FDA has notified healthcare professionals that it is aware of a study published in the New England Journal of Medicine (Azithromycin and the Risk of Cardiovascular Death) reporting a small increase in cardiovascular deaths and in the risk of death from any cause in persons treated with a 5-day course of azithromycin (Zithromax) compared to persons treated with amoxicillin, ciprofloxacin, or no drug.

Azithromycin belongs to a class of antibacterial drugs called macrolides, which have been associated with cardiovascular effects; specifically, prolongation of the QT interval.

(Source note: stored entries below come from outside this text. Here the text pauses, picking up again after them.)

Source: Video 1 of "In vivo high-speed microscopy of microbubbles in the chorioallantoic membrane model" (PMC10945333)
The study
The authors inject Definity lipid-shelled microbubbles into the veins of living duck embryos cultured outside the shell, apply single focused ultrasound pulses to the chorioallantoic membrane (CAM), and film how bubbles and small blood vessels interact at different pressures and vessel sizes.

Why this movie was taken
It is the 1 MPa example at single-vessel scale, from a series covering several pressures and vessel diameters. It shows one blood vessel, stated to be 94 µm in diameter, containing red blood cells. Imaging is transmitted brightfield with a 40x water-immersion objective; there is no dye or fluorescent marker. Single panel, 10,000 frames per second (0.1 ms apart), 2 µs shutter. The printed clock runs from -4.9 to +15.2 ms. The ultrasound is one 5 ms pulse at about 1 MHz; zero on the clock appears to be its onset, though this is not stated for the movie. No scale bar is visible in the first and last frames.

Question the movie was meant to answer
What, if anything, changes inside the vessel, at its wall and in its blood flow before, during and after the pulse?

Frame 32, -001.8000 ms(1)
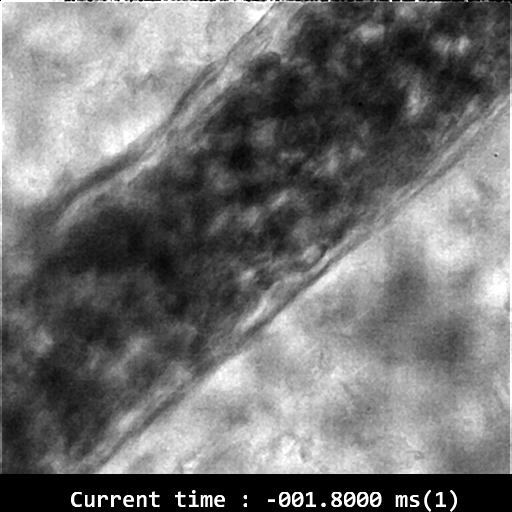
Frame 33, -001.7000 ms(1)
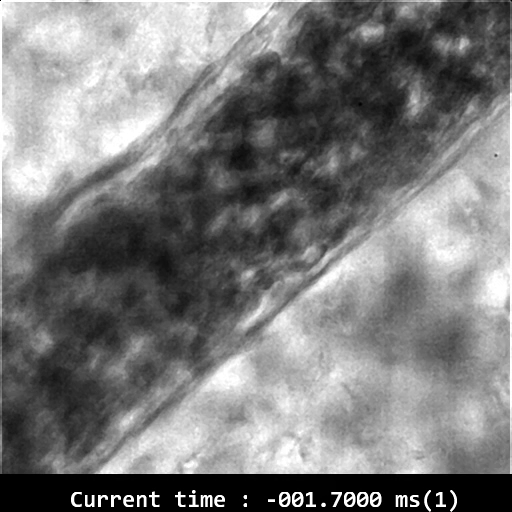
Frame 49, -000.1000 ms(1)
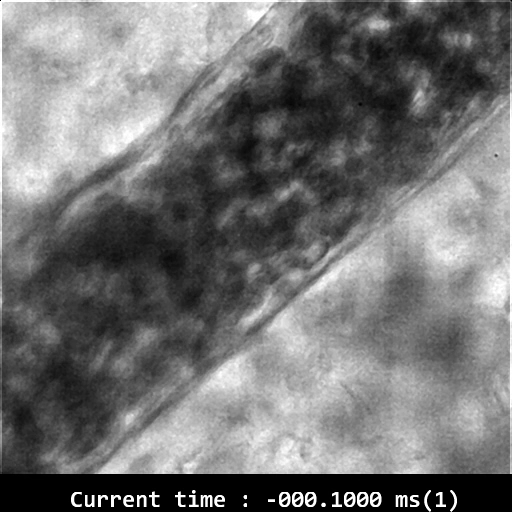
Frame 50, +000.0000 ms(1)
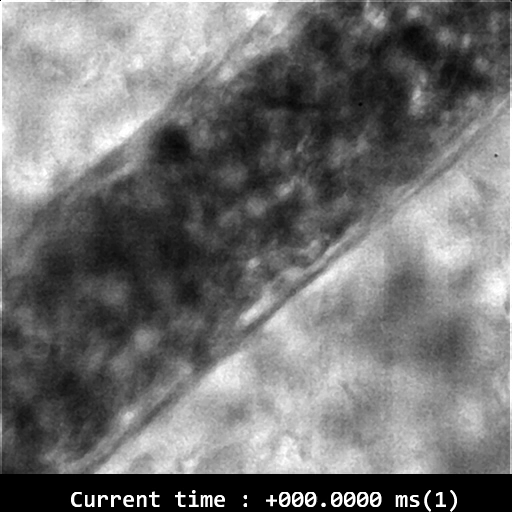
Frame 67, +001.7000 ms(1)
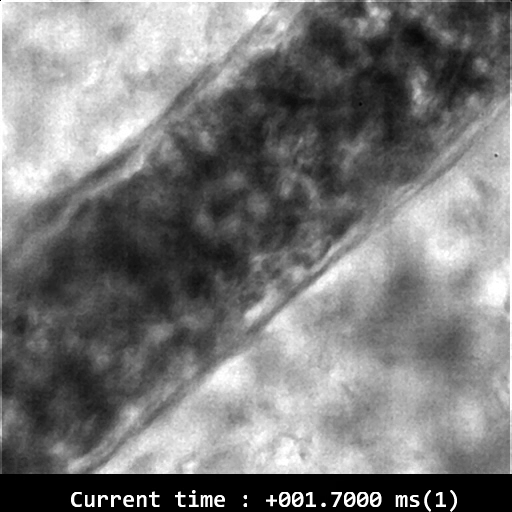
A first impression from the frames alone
A large dark body appears exactly at a pre-existing wall bend for about one frame, then vanishes. Seen: at clock 0.0 a round, very dark body about 14 µm across lies over the pale inner strip of the upper wall, where only wall strands and plasma were visible 0.1 ms earlier. My notes record it gone by 0.1 ms, and it is absent at 0.2 ms. Known: flow at 2 to 3 mm/s moves cells only about 0.3 µm per frame, and gas deflects light strongly. Inference: it is driven Definity gas, single or merged. Its match with the bend is not explained by the background. The bubble may have been lodged or adherent there, been pushed there by radiation force, or lain inside or above the wall rather than in the lumen. The bend may also mark a compliant or branching point that traps bubbles.

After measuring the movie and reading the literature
Bubble flashes beside vessel-wall bend at ultrasound onset
When the ultrasound starts, a dark body about 15 micrometres wide, almost certainly a gas bubble, appears for one frame against the inner side of a vessel wall and vanishes; the paper already shows and labels it, and its closeness to a bend in the wall is a single case that may be chance.

The decisive tests for a bend effect could not be run: there is no bubble-free pulse, no labelled shell, no faster film of the onset, and no blind map of sites. The four other movies I opened give two weak hints (S4, S5), one contrary case (S2) and one unusable site at the frame edge (S3). The bend claim is therefore left as one event in one vessel.

The dark body itself is real, 1 of 1 pulse. In the frame at clock 0.0 a round object about 14-15 µm across sits against the inner side of the upper wall. It is absent 0.1 ms earlier and gone 0.1 ms later. Centre grey runs 105, 106, 12, 54, 63 over frames 48-52. The darkening, about 106 levels, is more than ten times that of codec refreshes. It is not uniquely dark: some blood in the same field is as dark.

Gas is inferred, not seen directly. For it are the sudden onset, the one-frame life, a tissue jolt of about 4 px, and similar or larger bodies at or just after onset in 4 of 4 other movies. Blood near the site also converges on it in the next frame: after subtracting wall motion, about 4 px forward on the upstream side and 1.4-1.8 px backward in the two nearest patches. Further downstream the apparent reversal nearly equals the vessel's own shift, so it is not evidence.

The paper has this already. Fig. 2A prints the same frame, stars it as bubble activation and draws converging flow; Methods define activation as the sudden appearance of visibly large bubbles.

What is left is the bend. It is present from the first frame, and the body lies within about 20 µm of it; 'exactly' is too strong, because the wall edge cannot be traced there. A wall-side body would fall that close about one time in five by my estimate. The paper reports 40-50% of events near bifurcations (legend) and suggests trapping or slowing there, so a geometric preference is a known idea. I see no branch at this bend. Adhesion, transport by radiation force, and depth remain untested.

A lasting darkening of the pale wall strip is not specific to the site, since three of four control boxes darken as well. Where traceable, both walls shift together with little diameter change, as the caption's 'minimal interaction' suggests.

Verdict: observation confirmed; driven gas likely and already published; bend link unproven and probably coincidence.

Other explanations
1. The bend, or an unseen branch there, traps or slows bubbles: about 0.15. For: the source paper's excess of events near bifurcations; weak hints in 2 of 4 movies. Against: no branch seen at this bend; S2; n=1 here. Untested.
2. A free bubble was pushed sideways to the wall within the first 0.1 ms: about 0.2 as a contributing step. For: the paper says activated bubbles may translate towards the wall. Against: the paper states the radiation force is mainly downward; no intermediate frame. Untested.
3. Adherent or lodged before the pulse: about 0.1. Against: no stationary compact object recognisable in frames 46-49, by eye only; a 1-3 µm bubble beside red cells would be missed, and no detection test for one was made.
4. Inside, above or below the wall: about 0.1. The image is a projection. The wall-corrected blood convergence favours the lumen.
5. Red-cell clump, focus change or codec artefact: under 0.05. The change is local, one frame, and over ten times the codec effect; but equal darkness elsewhere in blood means darkness alone does not exclude cells.
These overlap and do not sum to one.

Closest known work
Nearest: PMC10945333 (source, opened): the same event in the same frame, labelled bubble activation and collapse; also event clustering near bifurcations. Left as new: only the remark that this one body lies near a bend, 1 event, untested.
PMC9800738 (opened, passages): in tumour vessels dye leakage often occurred near bifurcations; leakage not bubbles, branches not bends.
PMC11798480 (opened, passages): driven bubbles in brain-slice microvessels expand, collapse, coalesce and move tissue; smaller vessels, up to 10 million fps, no bend mapping in passages read.
PMC7605868 (opened, passages): a bubble indents a gel wall under radiation force and may start close to but not touching it; a phantom.
PMC10405856 (not opened; search abstract only): review of vascular shutdown.
Six searches found no paper mapping activation sites to wall bends; the searches match titles and abstracts only.

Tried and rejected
The first rotated crop missed the upper wall and body (redone). The automatic bend fit failed because the wall edge is faint across the bend, so bend position is a range. Patch matching from 49 to 50 is unreliable near the site. Automatic darkest-point markers landed on other dark blood in S1 and off-target in S4, so sites were read by eye. The S4 site from Fig. 2D is approximate. The idea of a lasting, site-specific loss of the pale wall strip is dropped: three of four control boxes darken too. Raw downstream flow reversal is dropped as evidence: it nearly equals the wall's own shift. No statistical test of the bend link was made on so few post hoc events.

In the NEJM article, researchers studied a Tennessee Medicaid cohort designed to detect an increased risk of death related to short-term cardiac effects of medication, excluding patients with serious noncardiovascular illness and person-time during and shortly after hospitalization. The cohort included patients who took azithromycin (347,795 prescriptions), propensity-score–matched persons who took no antibiotics (1,391,180 control periods), and patients who took amoxicillin (1,348,672 prescriptions), ciprofloxacin (264,626 prescriptions), or levofloxacin (193,906 prescriptions).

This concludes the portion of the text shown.